Exercise details:
When you copy the material below, keep every line exact and omit the pictures.
::::::::::
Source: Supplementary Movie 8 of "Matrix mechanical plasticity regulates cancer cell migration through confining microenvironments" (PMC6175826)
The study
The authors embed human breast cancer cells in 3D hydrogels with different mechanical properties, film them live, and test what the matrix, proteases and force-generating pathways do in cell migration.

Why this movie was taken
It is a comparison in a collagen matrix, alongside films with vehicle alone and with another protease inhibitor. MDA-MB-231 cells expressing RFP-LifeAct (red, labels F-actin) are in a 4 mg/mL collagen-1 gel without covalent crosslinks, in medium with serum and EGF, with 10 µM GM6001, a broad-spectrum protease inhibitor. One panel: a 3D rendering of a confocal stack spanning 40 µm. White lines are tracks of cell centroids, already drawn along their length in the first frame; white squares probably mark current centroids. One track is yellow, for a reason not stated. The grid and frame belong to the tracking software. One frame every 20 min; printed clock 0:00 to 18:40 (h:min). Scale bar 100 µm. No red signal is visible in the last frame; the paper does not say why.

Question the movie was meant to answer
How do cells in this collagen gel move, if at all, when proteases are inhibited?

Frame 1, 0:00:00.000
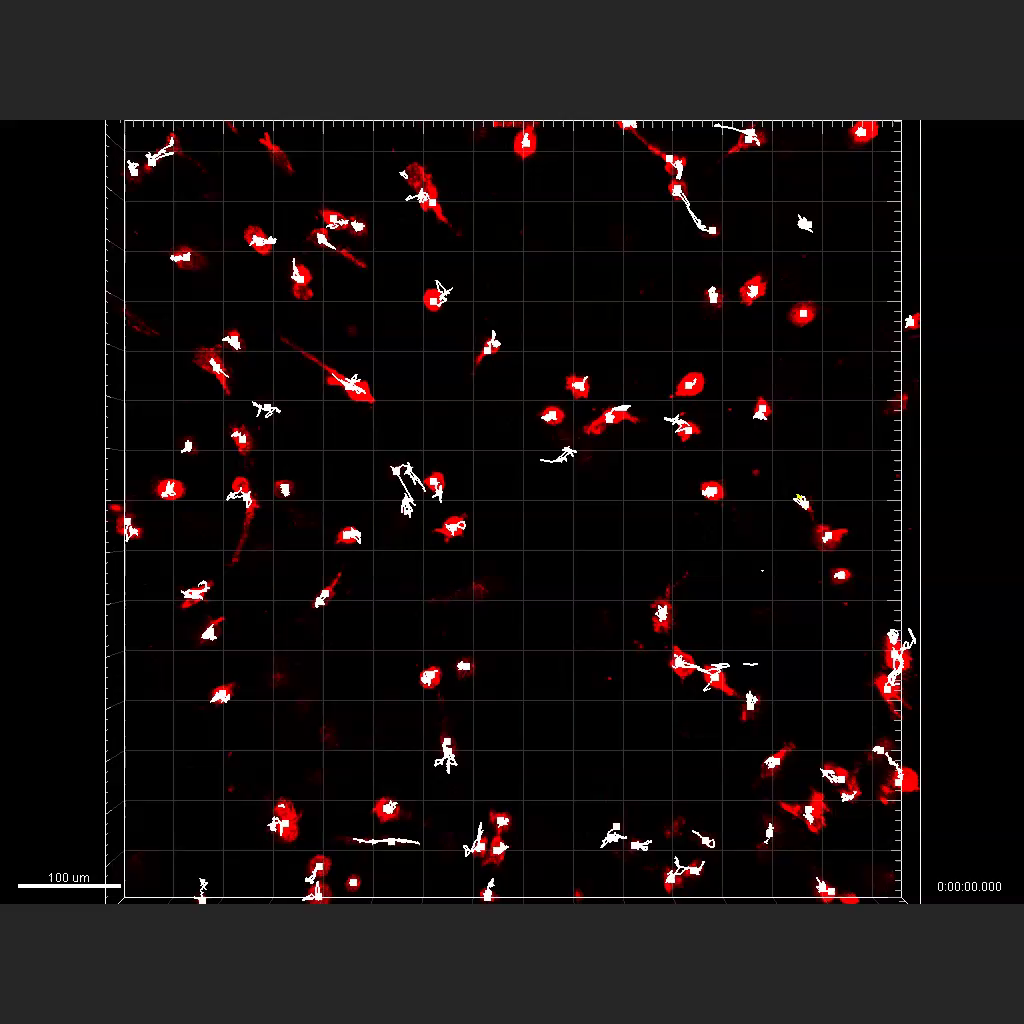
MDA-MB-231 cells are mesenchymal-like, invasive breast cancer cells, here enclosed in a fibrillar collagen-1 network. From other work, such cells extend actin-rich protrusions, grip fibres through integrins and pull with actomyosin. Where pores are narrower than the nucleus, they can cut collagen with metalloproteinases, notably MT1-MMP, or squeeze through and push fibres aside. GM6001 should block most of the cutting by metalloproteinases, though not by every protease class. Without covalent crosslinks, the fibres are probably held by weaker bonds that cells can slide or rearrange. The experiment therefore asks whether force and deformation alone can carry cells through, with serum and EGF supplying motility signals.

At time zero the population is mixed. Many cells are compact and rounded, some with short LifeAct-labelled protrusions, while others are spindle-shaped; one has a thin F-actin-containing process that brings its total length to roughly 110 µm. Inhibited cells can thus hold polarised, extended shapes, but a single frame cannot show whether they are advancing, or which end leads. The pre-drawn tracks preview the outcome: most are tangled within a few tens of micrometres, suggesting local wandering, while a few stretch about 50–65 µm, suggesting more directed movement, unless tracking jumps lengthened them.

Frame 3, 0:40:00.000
::::::::::
Completed task:
Source: Supplementary Movie 8 of "Matrix mechanical plasticity regulates cancer cell migration through confining microenvironments" (PMC6175826)
The study
The authors embed human breast cancer cells in 3D hydrogels with different mechanical properties, film them live, and test what the matrix, proteases and force-generating pathways do in cell migration.

Why this movie was taken
It is a comparison in a collagen matrix, alongside films with vehicle alone and with another protease inhibitor. MDA-MB-231 cells expressing RFP-LifeAct (red, labels F-actin) are in a 4 mg/mL collagen-1 gel without covalent crosslinks, in medium with serum and EGF, with 10 µM GM6001, a broad-spectrum protease inhibitor. One panel: a 3D rendering of a confocal stack spanning 40 µm. White lines are tracks of cell centroids, already drawn along their length in the first frame; white squares probably mark current centroids. One track is yellow, for a reason not stated. The grid and frame belong to the tracking software. One frame every 20 min; printed clock 0:00 to 18:40 (h:min). Scale bar 100 µm. No red signal is visible in the last frame; the paper does not say why.

Question the movie was meant to answer
How do cells in this collagen gel move, if at all, when proteases are inhibited?

Frame 1, 0:00:00.000
MDA-MB-231 cells are mesenchymal-like, invasive breast cancer cells, here enclosed in a fibrillar collagen-1 network. From other work, such cells extend actin-rich protrusions, grip fibres through integrins and pull with actomyosin. Where pores are narrower than the nucleus, they can cut collagen with metalloproteinases, notably MT1-MMP, or squeeze through and push fibres aside. GM6001 should block most of the cutting by metalloproteinases, though not by every protease class. Without covalent crosslinks, the fibres are probably held by weaker bonds that cells can slide or rearrange. The experiment therefore asks whether force and deformation alone can carry cells through, with serum and EGF supplying motility signals.

At time zero the population is mixed. Many cells are compact and rounded, some with short LifeAct-labelled protrusions, while others are spindle-shaped; one has a thin F-actin-containing process that brings its total length to roughly 110 µm. Inhibited cells can thus hold polarised, extended shapes, but a single frame cannot show whether they are advancing, or which end leads. The pre-drawn tracks preview the outcome: most are tangled within a few tens of micrometres, suggesting local wandering, while a few stretch about 50–65 µm, suggesting more directed movement, unless tracking jumps lengthened them.

Frame 3, 0:40:00.000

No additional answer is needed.